• [What is expected]: Produce a faithful copy of every record below, without the pictures.

[[ Provided entries, beginning ]]

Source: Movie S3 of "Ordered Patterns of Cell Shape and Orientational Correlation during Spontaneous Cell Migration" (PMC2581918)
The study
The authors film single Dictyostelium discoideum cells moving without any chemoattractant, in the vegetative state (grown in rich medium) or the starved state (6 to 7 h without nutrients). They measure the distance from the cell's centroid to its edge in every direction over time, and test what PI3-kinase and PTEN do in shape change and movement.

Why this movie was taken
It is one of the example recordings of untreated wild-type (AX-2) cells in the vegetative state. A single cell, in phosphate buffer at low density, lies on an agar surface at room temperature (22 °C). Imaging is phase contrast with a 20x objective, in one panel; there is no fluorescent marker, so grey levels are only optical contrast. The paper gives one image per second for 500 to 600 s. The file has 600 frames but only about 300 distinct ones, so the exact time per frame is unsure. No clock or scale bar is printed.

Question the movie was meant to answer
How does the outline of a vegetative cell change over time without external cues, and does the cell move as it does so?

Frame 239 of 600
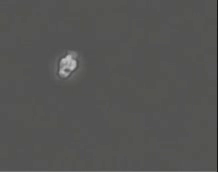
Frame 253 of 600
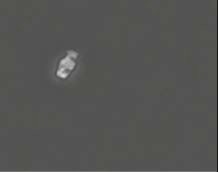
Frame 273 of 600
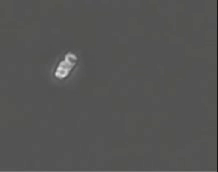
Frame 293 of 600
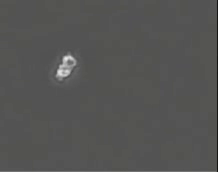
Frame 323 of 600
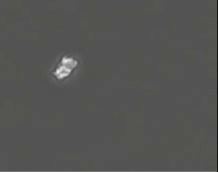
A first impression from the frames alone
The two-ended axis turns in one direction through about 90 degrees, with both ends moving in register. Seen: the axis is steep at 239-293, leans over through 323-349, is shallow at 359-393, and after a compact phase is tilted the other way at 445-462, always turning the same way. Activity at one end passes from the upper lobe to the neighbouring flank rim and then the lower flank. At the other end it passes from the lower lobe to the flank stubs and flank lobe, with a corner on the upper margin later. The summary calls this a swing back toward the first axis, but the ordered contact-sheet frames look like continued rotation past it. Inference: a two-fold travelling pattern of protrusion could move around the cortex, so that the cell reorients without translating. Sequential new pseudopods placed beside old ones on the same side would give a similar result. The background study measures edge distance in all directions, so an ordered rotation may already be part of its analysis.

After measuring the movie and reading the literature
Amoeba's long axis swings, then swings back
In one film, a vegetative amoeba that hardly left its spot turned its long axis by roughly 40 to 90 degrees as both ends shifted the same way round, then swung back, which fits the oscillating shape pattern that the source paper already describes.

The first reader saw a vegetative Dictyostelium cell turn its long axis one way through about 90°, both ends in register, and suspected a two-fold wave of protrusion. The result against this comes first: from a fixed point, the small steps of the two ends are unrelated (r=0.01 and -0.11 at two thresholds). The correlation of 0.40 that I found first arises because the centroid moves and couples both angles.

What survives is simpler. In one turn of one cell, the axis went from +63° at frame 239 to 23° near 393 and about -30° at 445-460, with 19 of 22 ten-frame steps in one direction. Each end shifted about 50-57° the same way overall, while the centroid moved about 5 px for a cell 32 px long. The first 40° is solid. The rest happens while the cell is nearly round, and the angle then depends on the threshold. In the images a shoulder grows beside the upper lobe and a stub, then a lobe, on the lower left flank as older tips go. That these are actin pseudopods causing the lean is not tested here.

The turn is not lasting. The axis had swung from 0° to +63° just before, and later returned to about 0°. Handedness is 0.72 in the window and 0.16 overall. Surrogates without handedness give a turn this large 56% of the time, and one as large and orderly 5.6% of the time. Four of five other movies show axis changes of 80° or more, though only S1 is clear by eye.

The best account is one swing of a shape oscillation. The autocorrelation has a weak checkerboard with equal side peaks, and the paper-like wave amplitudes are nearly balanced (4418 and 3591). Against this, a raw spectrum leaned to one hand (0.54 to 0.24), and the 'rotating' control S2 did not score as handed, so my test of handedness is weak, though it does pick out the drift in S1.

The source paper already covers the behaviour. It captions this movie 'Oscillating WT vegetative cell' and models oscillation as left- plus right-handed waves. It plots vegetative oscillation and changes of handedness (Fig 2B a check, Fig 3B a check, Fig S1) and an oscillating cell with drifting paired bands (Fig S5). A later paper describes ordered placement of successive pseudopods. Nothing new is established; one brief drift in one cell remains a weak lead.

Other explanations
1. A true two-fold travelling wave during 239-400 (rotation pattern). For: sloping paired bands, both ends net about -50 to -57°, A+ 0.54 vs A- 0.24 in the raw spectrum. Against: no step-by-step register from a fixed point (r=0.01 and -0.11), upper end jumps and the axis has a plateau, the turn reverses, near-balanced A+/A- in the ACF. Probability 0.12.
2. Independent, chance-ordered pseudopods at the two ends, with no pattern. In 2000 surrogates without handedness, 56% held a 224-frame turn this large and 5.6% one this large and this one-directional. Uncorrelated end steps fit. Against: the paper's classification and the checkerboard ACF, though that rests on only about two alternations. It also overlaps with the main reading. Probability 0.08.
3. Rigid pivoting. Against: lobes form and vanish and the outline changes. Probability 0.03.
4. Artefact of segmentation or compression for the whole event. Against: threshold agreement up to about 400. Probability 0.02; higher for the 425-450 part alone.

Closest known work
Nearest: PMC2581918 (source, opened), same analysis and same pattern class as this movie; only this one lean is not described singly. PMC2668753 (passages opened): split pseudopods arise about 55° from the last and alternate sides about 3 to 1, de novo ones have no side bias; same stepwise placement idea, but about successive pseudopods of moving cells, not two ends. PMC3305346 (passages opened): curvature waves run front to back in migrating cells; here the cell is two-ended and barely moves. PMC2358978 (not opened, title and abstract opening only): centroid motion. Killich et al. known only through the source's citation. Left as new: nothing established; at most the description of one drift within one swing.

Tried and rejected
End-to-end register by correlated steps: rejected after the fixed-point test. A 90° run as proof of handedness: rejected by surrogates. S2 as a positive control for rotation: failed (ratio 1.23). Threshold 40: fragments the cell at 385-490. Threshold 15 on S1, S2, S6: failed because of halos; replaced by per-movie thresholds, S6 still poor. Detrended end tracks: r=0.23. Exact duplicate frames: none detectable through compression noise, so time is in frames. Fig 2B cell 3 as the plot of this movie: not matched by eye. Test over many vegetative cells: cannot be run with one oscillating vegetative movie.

[[ Provided entries, end ]]

• [Solved problem]:
Source: Movie S3 of "Ordered Patterns of Cell Shape and Orientational Correlation during Spontaneous Cell Migration" (PMC2581918)
The study
The authors film single Dictyostelium discoideum cells moving without any chemoattractant, in the vegetative state (grown in rich medium) or the starved state (6 to 7 h without nutrients). They measure the distance from the cell's centroid to its edge in every direction over time, and test what PI3-kinase and PTEN do in shape change and movement.

Why this movie was taken
It is one of the example recordings of untreated wild-type (AX-2) cells in the vegetative state. A single cell, in phosphate buffer at low density, lies on an agar surface at room temperature (22 °C). Imaging is phase contrast with a 20x objective, in one panel; there is no fluorescent marker, so grey levels are only optical contrast. The paper gives one image per second for 500 to 600 s. The file has 600 frames but only about 300 distinct ones, so the exact time per frame is unsure. No clock or scale bar is printed.

Question the movie was meant to answer
How does the outline of a vegetative cell change over time without external cues, and does the cell move as it does so?

Frame 239 of 600
Frame 253 of 600
Frame 273 of 600
Frame 293 of 600
Frame 323 of 600
A first impression from the frames alone
The two-ended axis turns in one direction through about 90 degrees, with both ends moving in register. Seen: the axis is steep at 239-293, leans over through 323-349, is shallow at 359-393, and after a compact phase is tilted the other way at 445-462, always turning the same way. Activity at one end passes from the upper lobe to the neighbouring flank rim and then the lower flank. At the other end it passes from the lower lobe to the flank stubs and flank lobe, with a corner on the upper margin later. The summary calls this a swing back toward the first axis, but the ordered contact-sheet frames look like continued rotation past it. Inference: a two-fold travelling pattern of protrusion could move around the cortex, so that the cell reorients without translating. Sequential new pseudopods placed beside old ones on the same side would give a similar result. The background study measures edge distance in all directions, so an ordered rotation may already be part of its analysis.

After measuring the movie and reading the literature
Amoeba's long axis swings, then swings back
In one film, a vegetative amoeba that hardly left its spot turned its long axis by roughly 40 to 90 degrees as both ends shifted the same way round, then swung back, which fits the oscillating shape pattern that the source paper already describes.

The first reader saw a vegetative Dictyostelium cell turn its long axis one way through about 90°, both ends in register, and suspected a two-fold wave of protrusion. The result against this comes first: from a fixed point, the small steps of the two ends are unrelated (r=0.01 and -0.11 at two thresholds). The correlation of 0.40 that I found first arises because the centroid moves and couples both angles.

What survives is simpler. In one turn of one cell, the axis went from +63° at frame 239 to 23° near 393 and about -30° at 445-460, with 19 of 22 ten-frame steps in one direction. Each end shifted about 50-57° the same way overall, while the centroid moved about 5 px for a cell 32 px long. The first 40° is solid. The rest happens while the cell is nearly round, and the angle then depends on the threshold. In the images a shoulder grows beside the upper lobe and a stub, then a lobe, on the lower left flank as older tips go. That these are actin pseudopods causing the lean is not tested here.

The turn is not lasting. The axis had swung from 0° to +63° just before, and later returned to about 0°. Handedness is 0.72 in the window and 0.16 overall. Surrogates without handedness give a turn this large 56% of the time, and one as large and orderly 5.6% of the time. Four of five other movies show axis changes of 80° or more, though only S1 is clear by eye.

The best account is one swing of a shape oscillation. The autocorrelation has a weak checkerboard with equal side peaks, and the paper-like wave amplitudes are nearly balanced (4418 and 3591). Against this, a raw spectrum leaned to one hand (0.54 to 0.24), and the 'rotating' control S2 did not score as handed, so my test of handedness is weak, though it does pick out the drift in S1.

The source paper already covers the behaviour. It captions this movie 'Oscillating WT vegetative cell' and models oscillation as left- plus right-handed waves. It plots vegetative oscillation and changes of handedness (Fig 2B a check, Fig 3B a check, Fig S1) and an oscillating cell with drifting paired bands (Fig S5). A later paper describes ordered placement of successive pseudopods. Nothing new is established; one brief drift in one cell remains a weak lead.

Other explanations
1. A true two-fold travelling wave during 239-400 (rotation pattern). For: sloping paired bands, both ends net about -50 to -57°, A+ 0.54 vs A- 0.24 in the raw spectrum. Against: no step-by-step register from a fixed point (r=0.01 and -0.11), upper end jumps and the axis has a plateau, the turn reverses, near-balanced A+/A- in the ACF. Probability 0.12.
2. Independent, chance-ordered pseudopods at the two ends, with no pattern. In 2000 surrogates without handedness, 56% held a 224-frame turn this large and 5.6% one this large and this one-directional. Uncorrelated end steps fit. Against: the paper's classification and the checkerboard ACF, though that rests on only about two alternations. It also overlaps with the main reading. Probability 0.08.
3. Rigid pivoting. Against: lobes form and vanish and the outline changes. Probability 0.03.
4. Artefact of segmentation or compression for the whole event. Against: threshold agreement up to about 400. Probability 0.02; higher for the 425-450 part alone.

Closest known work
Nearest: PMC2581918 (source, opened), same analysis and same pattern class as this movie; only this one lean is not described singly. PMC2668753 (passages opened): split pseudopods arise about 55° from the last and alternate sides about 3 to 1, de novo ones have no side bias; same stepwise placement idea, but about successive pseudopods of moving cells, not two ends. PMC3305346 (passages opened): curvature waves run front to back in migrating cells; here the cell is two-ended and barely moves. PMC2358978 (not opened, title and abstract opening only): centroid motion. Killich et al. known only through the source's citation. Left as new: nothing established; at most the description of one drift within one swing.

Tried and rejected
End-to-end register by correlated steps: rejected after the fixed-point test. A 90° run as proof of handedness: rejected by surrogates. S2 as a positive control for rotation: failed (ratio 1.23). Threshold 40: fragments the cell at 385-490. Threshold 15 on S1, S2, S6: failed because of halos; replaced by per-movie thresholds, S6 still poor. Detrended end tracks: r=0.23. Exact duplicate frames: none detectable through compression noise, so time is in frames. Fig 2B cell 3 as the plot of this movie: not matched by eye. Test over many vegetative cells: cannot be run with one oscillating vegetative movie.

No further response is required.